The proclamation of his physical masculinity is not the sole example of
Mr. Modi’s authoritarianism. Like all political bullies he despises free
speech and artistic creativity — thus he has banned books and films he
thinks Gujaratis should not read or watch (characteristically, without
reading or viewing these books and films himself). He has harassed
independent-minded writers, intellectuals and artists (leading to the
veritable destruction of India’s greatest school of art, in Vadodara).

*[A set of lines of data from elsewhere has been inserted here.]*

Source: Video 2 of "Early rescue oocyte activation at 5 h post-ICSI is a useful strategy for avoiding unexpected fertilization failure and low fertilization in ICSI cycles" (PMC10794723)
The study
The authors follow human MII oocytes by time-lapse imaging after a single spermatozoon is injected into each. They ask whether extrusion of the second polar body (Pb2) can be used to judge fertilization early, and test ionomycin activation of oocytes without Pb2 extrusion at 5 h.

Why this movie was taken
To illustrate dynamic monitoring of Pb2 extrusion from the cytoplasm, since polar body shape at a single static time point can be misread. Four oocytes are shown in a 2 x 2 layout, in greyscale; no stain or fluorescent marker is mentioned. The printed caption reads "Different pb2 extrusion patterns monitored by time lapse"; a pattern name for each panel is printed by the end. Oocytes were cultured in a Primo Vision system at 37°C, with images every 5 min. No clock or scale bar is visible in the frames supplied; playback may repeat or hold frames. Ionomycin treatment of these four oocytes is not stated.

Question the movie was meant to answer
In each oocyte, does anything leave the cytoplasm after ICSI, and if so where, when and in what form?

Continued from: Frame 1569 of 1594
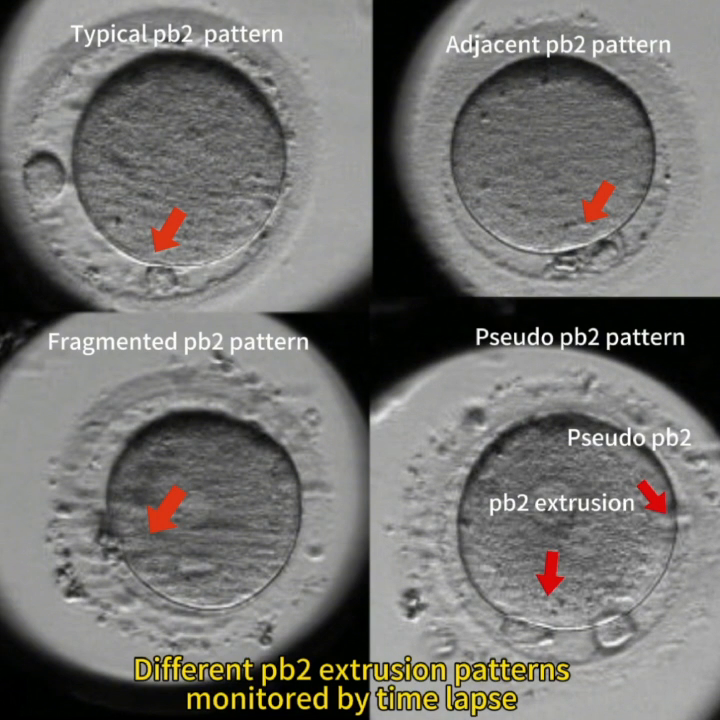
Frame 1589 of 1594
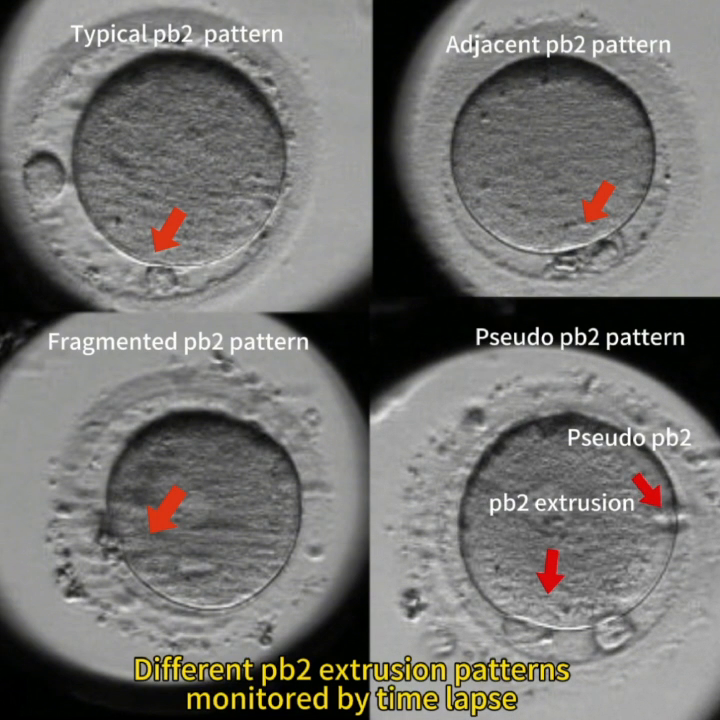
The lower-right egg has finished with meiosis II and now probably loses its pronuclei, while putting out nothing new. The larger smooth area, partly under the label, dims and loses its rounded edge over a few successive pictures, and only a cluster of small dark granules remains where its lower rim had been. Egg and surroundings barely move, so envelope breakdown before first mitosis is the likeliest reading. Its loss is less clear-cut than in the other eggs, because the label covers the middle and a slow focus drift could also blur it. The granules could be leftover nucleolar material or ordinary cytoplasmic granules.

Pb2 stays flattened against the same stretch of cortex and the first polar body stays beside it, which again favours completed division over a bulge that could be drawn back.

At the pseudo site, the streak still straddles the cortex, bright on both sides, without a rounded body or furrow. A fixed needle track or trapped cytoplasm still fits best, though its origin is not shown.

The other three eggs remain held images.

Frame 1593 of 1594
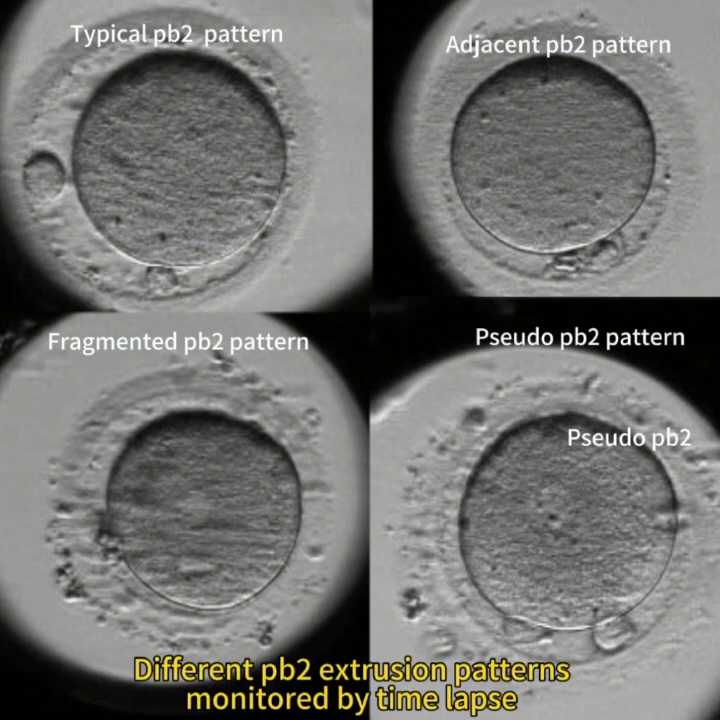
None of the four eggs visibly divides or changes shape over this last step. The arrows and one label disappear, uncovering cytoplasm and cortex they had hidden.

In the lower-right egg, the exposed centre holds a few dark granules in otherwise grainy cytoplasm, with no closed pronuclear outline. That supports the reading that its pronuclei have broken down, since the label no longer hides anything, though one lying out of focus remains possible. Its flattened Pb2 and neighbouring first polar body stay outside the cortex, and the streak still straddles the pseudo site without forming a body.

The upper-left egg keeps its separate Pb2, the upper-right its crowded fragments and the lower-left its lobed cluster. All four therefore probably completed meiosis II, least certainly the lower-left, where no furrow was seen, and each is held where its pronuclei have faded or are fading and before any cleavage. What differs is where Pb2 emerged relative to the first polar body and how intact the extruded cytoplasm stayed. These end views alone could not identify Pb2 reliably; watching it emerge could.

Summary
Each egg begins at metaphase II with a sperm injected. Sperm PLCζ is known to trigger calcium oscillations that end this arrest. Sister chromatids then separate on a cortical spindle, and an actomyosin ring pinches one set into Pb2. This unstained movie shows the outward result.

The upper-left egg extrudes a rounded Pb2 well away from the first polar body (frames 1–201). The upper-right extrudes one directly beside it (from about 466), and this Pb2 later splits and fragments (by 700). The lower-left probably releases small lobes beside an older cluster (773–969). The lower-right forms a true Pb2 that first shows beside the first polar body (1225) and separates from it (by 1324), while a streak at another cortical site never becomes a body.

All four eggs then show smooth central areas that are probably pronuclei: two abutting ones in the upper-right (652–745) and probably in the lower-right (1444–1534) and upper-left (331–361), and at least one in the lower-left (1000–1153). They fade with no cut at 403–412, 745–748, 1153–1156 (onset) and, less clearly, 1576–1588, which fits envelope breakdown before first mitosis. In the paper's other movie the same fading precedes cleavage. Each egg is shown up to about that point.

The eggs play one after another, forward and without replays, and are otherwise held.

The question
The movie answers most of this. Material clearly leaves three eggs: a single body far from the first polar body in the upper-left (201, 429), one adjacent to it in the upper-right (629), and a separate, later flattened body in the lower-right (1369, 1593). The lower-right's "Pseudo pb2" streak is already inside the cortex at frame 1 and reaches outward later, without forming a rounded body. The lower-left probably extrudes fragments (933–973), but a lobed cluster was present from frame 1 and no furrow was seen.

"When" is answered as order: in every egg Pb2, or the putative lobes, appears before the pronuclei. There is no clock. If each distinct picture is one 5-min acquisition, each egg's sequence lasts at least about 9–12 h, and published pronuclear fading near 24 h after ICSI (PMC10310608) suggests more. Abscission and chromatin content are not shown.

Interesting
1. Pb2 emerges about a quarter-turn from the first polar body in the upper-left egg but beside it in the upper-right. Either the first polar body drifted or the spindle moved along the cortex. The difference is clear; the cause is unknown. Before ICSI about 40% of human eggs have the spindle directly under the first polar body and fewer than one in ten have it more than 60° away (PMC11645447). Polarized-light imaging of the spindle from before ICSI through extrusion would separate drift from spindle movement.

2. Three eggs shrink around Pb2 extrusion: radius falls by about 2% in the upper-left, 4% in the upper-right and 3% in the lower-right, far more than Pb2's volume (under 1% of the egg) explains. A cohort study found egg area falling about 6% from ICSI to pronuclear appearance (PMC10310608), roughly 3% in radius. Cortical contraction or fluid loss could cause it, though focus or roll could contribute. The upper-right egg regains about 2% as its pronuclei fade (736–757). Three-dimensional volume measurements in activated and non-activated eggs would test this.

3. The lower-right streak outlasts both Pb2 extrusion and pronuclear formation. A sperm-induced cortical cone, which in mice regresses by pronuclear formation (PMC2746308), fits poorly because the streak is there at the start and persists. An ICSI needle track with trapped cytoplasm, a slow-healing cortical scar, fits better; confidence is low to moderate because injection is not shown. Recording the needle's entry site, then staining actin, membrane and DNA there in research-donated eggs, would distinguish a scar from a meiotic product.

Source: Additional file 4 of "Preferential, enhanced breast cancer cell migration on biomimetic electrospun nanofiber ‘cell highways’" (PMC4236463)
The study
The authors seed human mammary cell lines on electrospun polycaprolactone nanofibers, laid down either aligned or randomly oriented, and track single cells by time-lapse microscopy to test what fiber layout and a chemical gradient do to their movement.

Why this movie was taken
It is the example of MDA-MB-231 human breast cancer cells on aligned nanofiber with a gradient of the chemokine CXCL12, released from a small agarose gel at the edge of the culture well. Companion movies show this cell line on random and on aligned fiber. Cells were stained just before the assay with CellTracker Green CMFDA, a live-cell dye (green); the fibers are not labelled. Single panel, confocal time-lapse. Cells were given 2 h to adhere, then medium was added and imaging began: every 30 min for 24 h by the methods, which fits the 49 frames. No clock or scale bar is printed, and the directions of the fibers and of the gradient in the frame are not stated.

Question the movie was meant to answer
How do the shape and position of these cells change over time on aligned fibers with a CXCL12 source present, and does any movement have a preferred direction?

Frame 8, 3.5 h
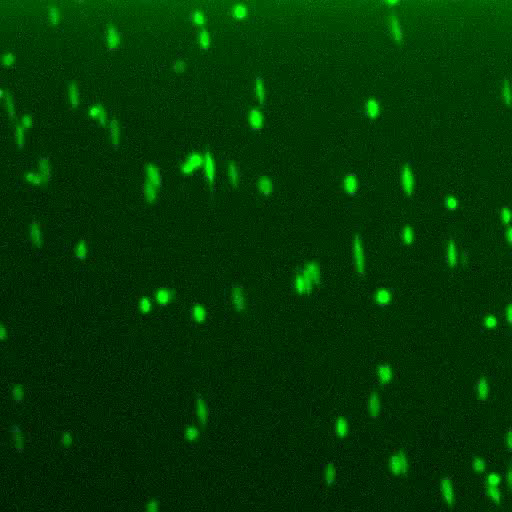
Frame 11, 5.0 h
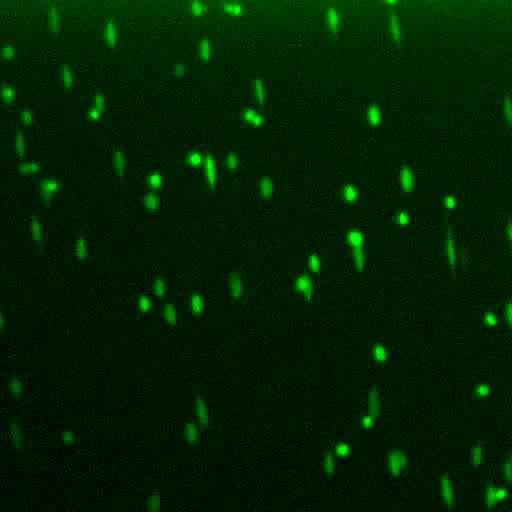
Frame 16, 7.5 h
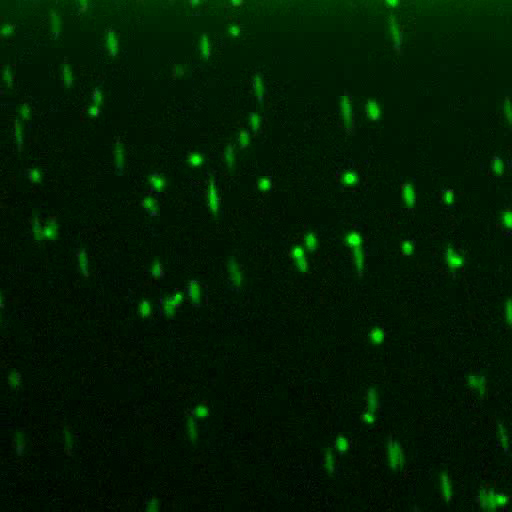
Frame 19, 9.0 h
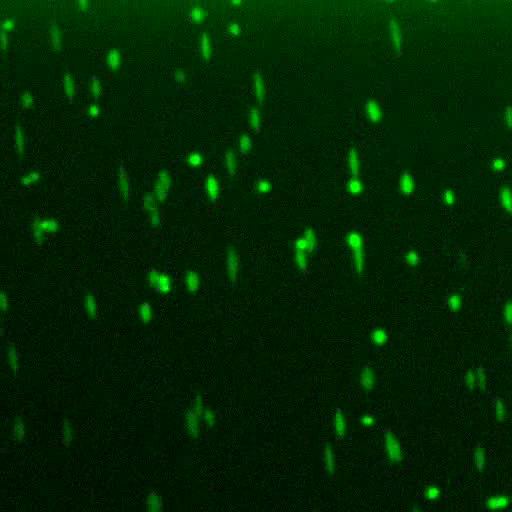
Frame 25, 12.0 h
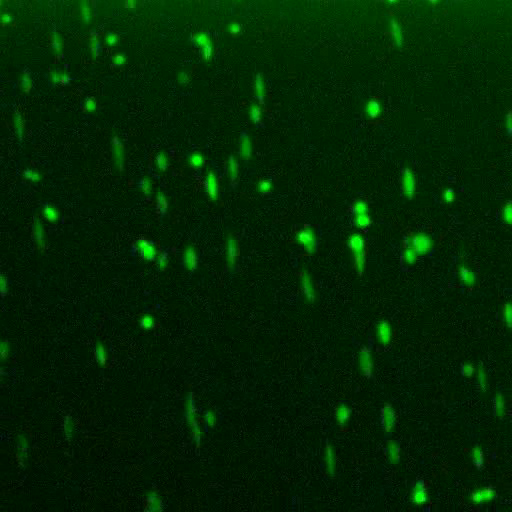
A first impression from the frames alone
A spindle drives a long-stationary round cell along the track and slows as it does so. Seen: the spindle advances away from the edge in steps of similar size from about 4.5 to 8.5 h. The round cell ahead has stayed nearly in place for eight hours and moves only once the spindle reaches it, always just ahead of it. The joint steps become smaller until they near the next cell pair at 10-11.5 h, where the spindle rounds up. Inference: this looks like a natural load test, with a fiber-guided cell pushing or carrying a weakly attached neighbour. Slowing could reflect mechanical load, crowding or the approach of rounding.

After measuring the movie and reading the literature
Moving cell and neighbour briefly travel together
In one encounter, a fibre-guided breast cancer cell met a round neighbour and the two moved on in line for about two and a half hours, but the neighbour had already been moving back and forth at similar speed, so the movie does not show that it was pushed or that the load slowed the first cell.

The tests that would decide the cause (force, adhesion or polarity readout, faster imaging) cannot be run on this movie. What can be checked is the motion, in one pair.

The encounter is real; its central premise is not. A spindle enters from the bright edge at frame 10, advances 14-23 px per half hour and reaches the round cell at frame 18 (8.5 h). Until frame 23 the two move in line, round cell in front, for about 50 px, while the spindle's steps shrink from 14.8 to 8.8 px. The run stops above the next pair.

The round cell was not a passive object lying still. Before contact it ranged over 31 px along the same axis and was elongated at frame 13. Its mean step before contact (8.7 px) is close to that during joint travel (9.9 px), and it moved 27 px away from the edge over frames 9-12 with the spindle more than 160 px off. What changed at contact is persistence: five steps one way, about 2% in random-sign draws, post hoc. Separation wanders between 17 and 28 px and the leader once outruns the follower. The pair ahead did not shift while the train abutted it at frames 23-28.

Joint travel occurred in 1 of 18 screened end-on approaches: 1 of 6 here and 0 of 12 in the aligned movie. Against my reading, 5 of 23 approached targets moved at least 15 px away and none came that far back, more than the 7-8% of unselected windows. That could be pushing, contact repulsion or identity swaps, and the screen cannot tell.

The slowing does not measure load. The first joint steps equal the spindle's own slowest unloaded steps, and fast cells lose speed with free track (10.4 to 4.1 px/frame) or with a cell ahead (11.6 to 2.9), partly by regression to the mean. This spindle in fact kept 61% of its speed. Fast isolated spindles did not slow field-wide, although the mean of all isolated spindles dipped.

I favour a short contact-following run by two motile cells (about 55%), over pushing (about 25%) and coincidence (about 20%). The source paper reports distances and velocities, not encounters (Figures 5 and 6). Chaining after collision on one-dimensional tracks is described in other cells. Interest is low.

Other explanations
1. Pushing or carrying a weakly attached neighbour (about 25%). For: the run begins with contact; the round cell is compact and ahead. Also for, and against my reading: over both movies 5 of 23 approached targets moved at least 15 px away and 0 of 23 moved that far back, while unselected 4-frame windows give 7-8% in the forward direction and 6-10% backward. By hand binomial this is about p=0.03, or 4 of 22 and about p=0.09 without this pair; tracks swap identity at close range and windows overlap. It fits pushing, contact repulsion or swaps alike. Against: prior motility, non-rigid spacing, and the pair ahead did not shift from frame 23 to 28 although the train abutted it. In the 6 other approaches here, 5 targets moved -10 to +8 px; the sixth (+29) had its mover reverse.

2. Coincident independent walks (about 20%). For: similar speed before contact. Against: five same-sign steps starting at contact.

Slowing. Load: the first joint steps (14.8, 14.5) equal unloaded steps of this spindle (13.9, 14.2), so no drop at loading is resolved; but the steps then decline steadily, so load is not excluded. Crowding or ordinary loss of persistence: here, fast cells (7 px/frame or more) go from 10.4 to 4.1 px/frame within 4 frames with free track (139 overlapping windows) and from 11.6 to 2.9 with a cell ahead (28). Half speed is kept in 44% against 32%; in the aligned movie 16% (82) against 3% (39). Part is regression to the mean. This pair's spindle kept 61% of its speed (18.2 to 11.1), so it slowed less than most. Field-wide slowing is not seen in fast isolated spindles (10.6 in frames 17-19, 10.9 in 19-23), but the mean of all isolated spindles fell from 5.1 to 4.1 to 3.6 over frames 17-27, so it cannot be wholly excluded.

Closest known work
Nearest opened: PMC5161303, a model of cell collisions on one-dimensional adhesive stripes with reversal, sticking, walk-past and chaining; it cites chains and trains seen in NRK-52E cells. Same: two cells meet on a line and move on together. Different: model, epithelial and neural crest cells, micropattern. Left as new: only one MDA-MB-231 pair on electrospun fibre with a round leader.
PMC3773336 (opened by search terms): neural crest collisions on 1D lines, with protrusion collapse and repolarisation. Same geometry, different outcome.
PMC5847236 (abstract only): model in which a moving cell shoves the resident cell. Same idea as the reader's inference, other system.
PMC7985374 (abstract only): MDA-MB-231 single cells and doublets in confinement. Same line, no collision pushing in the abstract.
PMC4236463 (source, read): no encounter analysis.

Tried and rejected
Stage drift or a display jump: rejected, registration is near zero in the interval. Identity swap at the 26 px jump in frames 15-16: judged unlikely, no other cell lies nearby in that column, though not proven at 30 min intervals. Automated collision table: a screen only, since close cells swap identity. Later shunting at frames 29-34 could be a second push, but the cells fuse and cannot be separated. Literature searches returned no closer open paper.

His refusal to the spontaneous offer of a skull cap during his so-called
‘Sadbhavana Yatra,’ while read as an example of his congenital
communalism, could also be seen as illustrating his congenital
arrogance.
The most revealing public display of Mr. Modi’s character, however, may
have been a yoga camp he once held for the IAS officers of his State.
They all lined up in front of him — DMs, DCs, Secretaries,
Under-Secretaries, of various sizes, shapes, ages, and genders — and
followed the exercise routine he had laid down for them. Utthak-baithak, utthak-baithak, 10 or perhaps 20 times, before a diverting Surya Namaskar was thrown in by the Master.
I do not know whether that yoga camp was held again (it was supposed to
be an annual show), and do not know either how Mr. Modi appears to these
IAS officers when they confront him one-on-one. But that the event was
held, and that the Chief Minister’s office sought proudly to broadcast
it to the world, tells us rather more than we would rather wish to know
about this man who wishes to rule India.
To be sure, Mr. Modi is not the only authoritarian around in Indian
politics. Mamata Banerjee, J. Jayalalithaa, and Mayawati (when she is
Chief Minister) also run their States in a somewhat overbearing manner.
Naveen Patnaik and Nitish Kumar are intolerant of criticism too.
However, the authoritarianism of these other State leaders is erratic
and capricious, not focused or dogmatic. This, and the further fact that
Mr. Modi has made his national ambitions far more explicit, makes them
lesser devils when it comes to the future of our country.
Resemblance to Indira Gandhi
Neither Mr. Modi’s admirers nor his critics may like this, but the truth
is that of all Indian politicians past and present, the person Gujarat
Chief Minister most resembles is Indira Gandhi of the period 1971-77.
Like Mrs. Gandhi once did, Mr. Modi seeks to make his party, his
government, his administration and his country an extension of his
personality. The political practice of both demonstrates the
psychological truth that inside every political authoritarian lies a
desperately paranoid human being. Mr. Modi talks, in a frenetic and
fearful way, of ‘Rome Raj’ and ‘Mian Musharraf’ (lately modified to
‘Mian Ahmed Patel’); Mrs Gandhi spoke in likewise shrill tones of the
‘foreign hand’ and of ‘my enemies.’
There is something of Indira Gandhi in Narendra Modi, and perhaps just a
touch of Sanjay Gandhi too — as in the brash, bullying, hyper-masculine
style, the suspicion (and occasional targeting) of Muslims. Either way,
Mr. Modi is conspicuously unfitted to be the reconciling,
accommodating, plural, democratic Prime Minister that India needs and
deserves. He loves power far too much. On the other hand, his presumed
rival, Rahul Gandhi, shirks responsibility entirely (as in his
reluctance, even now, to assume a ministerial position). Indian
democracy must, and shall in time, see off both.